<<<<
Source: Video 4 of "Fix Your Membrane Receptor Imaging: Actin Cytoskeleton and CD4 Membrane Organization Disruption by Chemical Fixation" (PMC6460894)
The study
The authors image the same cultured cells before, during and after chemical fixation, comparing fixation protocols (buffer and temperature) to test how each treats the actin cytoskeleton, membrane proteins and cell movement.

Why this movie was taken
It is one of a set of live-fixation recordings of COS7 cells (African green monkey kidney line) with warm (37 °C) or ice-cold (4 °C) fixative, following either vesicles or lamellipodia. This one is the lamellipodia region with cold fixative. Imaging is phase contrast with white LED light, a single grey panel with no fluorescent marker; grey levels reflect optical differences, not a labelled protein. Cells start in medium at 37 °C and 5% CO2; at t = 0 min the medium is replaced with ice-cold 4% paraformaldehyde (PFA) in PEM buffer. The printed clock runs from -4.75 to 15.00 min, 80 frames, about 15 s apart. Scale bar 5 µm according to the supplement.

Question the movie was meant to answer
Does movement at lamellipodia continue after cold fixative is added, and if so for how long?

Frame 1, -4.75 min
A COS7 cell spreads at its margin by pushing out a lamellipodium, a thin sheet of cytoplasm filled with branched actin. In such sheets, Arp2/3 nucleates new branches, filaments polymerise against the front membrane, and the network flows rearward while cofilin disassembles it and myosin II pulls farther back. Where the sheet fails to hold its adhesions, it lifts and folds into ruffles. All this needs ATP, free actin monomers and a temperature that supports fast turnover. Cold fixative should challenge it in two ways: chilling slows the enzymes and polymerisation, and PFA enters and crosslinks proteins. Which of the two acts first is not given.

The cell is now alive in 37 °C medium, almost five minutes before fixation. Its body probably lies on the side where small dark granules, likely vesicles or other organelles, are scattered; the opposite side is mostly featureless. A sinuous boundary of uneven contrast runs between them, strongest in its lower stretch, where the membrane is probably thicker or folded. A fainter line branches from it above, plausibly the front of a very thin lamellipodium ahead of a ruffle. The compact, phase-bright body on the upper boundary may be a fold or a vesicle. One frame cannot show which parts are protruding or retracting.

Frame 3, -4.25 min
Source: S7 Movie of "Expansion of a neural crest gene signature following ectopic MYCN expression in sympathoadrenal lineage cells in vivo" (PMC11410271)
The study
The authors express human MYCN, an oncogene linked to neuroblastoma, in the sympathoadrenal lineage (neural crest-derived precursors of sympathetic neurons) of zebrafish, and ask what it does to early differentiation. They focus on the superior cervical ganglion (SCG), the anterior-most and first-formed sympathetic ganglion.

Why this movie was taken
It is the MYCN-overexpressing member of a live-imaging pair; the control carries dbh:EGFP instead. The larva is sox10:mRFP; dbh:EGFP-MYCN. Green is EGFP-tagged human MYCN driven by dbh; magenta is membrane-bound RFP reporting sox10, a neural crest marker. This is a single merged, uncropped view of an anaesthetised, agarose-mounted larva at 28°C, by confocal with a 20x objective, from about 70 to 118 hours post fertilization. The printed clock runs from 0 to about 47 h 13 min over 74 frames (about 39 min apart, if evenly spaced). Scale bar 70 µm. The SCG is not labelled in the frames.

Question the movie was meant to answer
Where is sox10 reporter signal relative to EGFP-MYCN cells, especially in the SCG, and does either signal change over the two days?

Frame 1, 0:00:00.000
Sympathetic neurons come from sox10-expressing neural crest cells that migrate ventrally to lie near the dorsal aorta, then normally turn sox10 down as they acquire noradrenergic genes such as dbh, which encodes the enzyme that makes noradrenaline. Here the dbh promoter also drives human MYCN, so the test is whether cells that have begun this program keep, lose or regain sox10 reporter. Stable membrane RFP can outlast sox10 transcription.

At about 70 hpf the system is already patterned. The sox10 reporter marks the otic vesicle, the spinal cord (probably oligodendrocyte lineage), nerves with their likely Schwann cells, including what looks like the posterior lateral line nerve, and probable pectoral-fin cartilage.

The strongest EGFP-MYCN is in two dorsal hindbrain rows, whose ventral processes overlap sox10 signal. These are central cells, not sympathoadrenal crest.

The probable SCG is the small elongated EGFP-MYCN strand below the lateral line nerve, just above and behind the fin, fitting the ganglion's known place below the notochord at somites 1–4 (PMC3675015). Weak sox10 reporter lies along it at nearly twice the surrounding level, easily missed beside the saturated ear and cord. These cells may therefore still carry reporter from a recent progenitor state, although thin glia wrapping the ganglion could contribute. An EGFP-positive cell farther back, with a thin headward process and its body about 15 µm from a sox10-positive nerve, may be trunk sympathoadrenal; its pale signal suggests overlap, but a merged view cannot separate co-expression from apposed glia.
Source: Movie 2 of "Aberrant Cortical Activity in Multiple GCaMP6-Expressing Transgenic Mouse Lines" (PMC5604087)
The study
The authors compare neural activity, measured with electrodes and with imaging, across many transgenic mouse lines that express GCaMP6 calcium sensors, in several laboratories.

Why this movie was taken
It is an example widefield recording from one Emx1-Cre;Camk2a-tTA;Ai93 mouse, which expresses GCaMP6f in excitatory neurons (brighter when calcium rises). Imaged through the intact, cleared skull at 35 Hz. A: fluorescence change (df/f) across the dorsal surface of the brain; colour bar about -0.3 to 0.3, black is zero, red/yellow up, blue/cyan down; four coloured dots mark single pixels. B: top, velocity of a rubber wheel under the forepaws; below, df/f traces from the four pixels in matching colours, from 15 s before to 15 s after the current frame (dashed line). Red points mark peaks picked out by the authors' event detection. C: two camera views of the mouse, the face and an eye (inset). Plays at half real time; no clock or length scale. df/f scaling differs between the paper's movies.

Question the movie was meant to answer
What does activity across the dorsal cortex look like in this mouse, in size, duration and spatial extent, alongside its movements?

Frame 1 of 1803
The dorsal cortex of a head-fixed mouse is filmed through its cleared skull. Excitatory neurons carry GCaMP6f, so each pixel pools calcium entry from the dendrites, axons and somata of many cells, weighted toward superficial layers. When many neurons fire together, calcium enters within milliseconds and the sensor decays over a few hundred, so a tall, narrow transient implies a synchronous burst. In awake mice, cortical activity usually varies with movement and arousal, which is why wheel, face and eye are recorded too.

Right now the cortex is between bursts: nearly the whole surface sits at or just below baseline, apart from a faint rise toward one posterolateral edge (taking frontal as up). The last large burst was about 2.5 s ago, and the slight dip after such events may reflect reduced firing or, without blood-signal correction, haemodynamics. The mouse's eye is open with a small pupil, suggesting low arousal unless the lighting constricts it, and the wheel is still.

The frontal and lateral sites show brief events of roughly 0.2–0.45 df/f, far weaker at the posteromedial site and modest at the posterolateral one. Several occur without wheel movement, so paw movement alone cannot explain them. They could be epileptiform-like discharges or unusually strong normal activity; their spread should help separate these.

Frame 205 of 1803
>>>>
## Problem to solve
Count up the lines in the material above that contain the string "Source", then state that figure alone.

## Response
3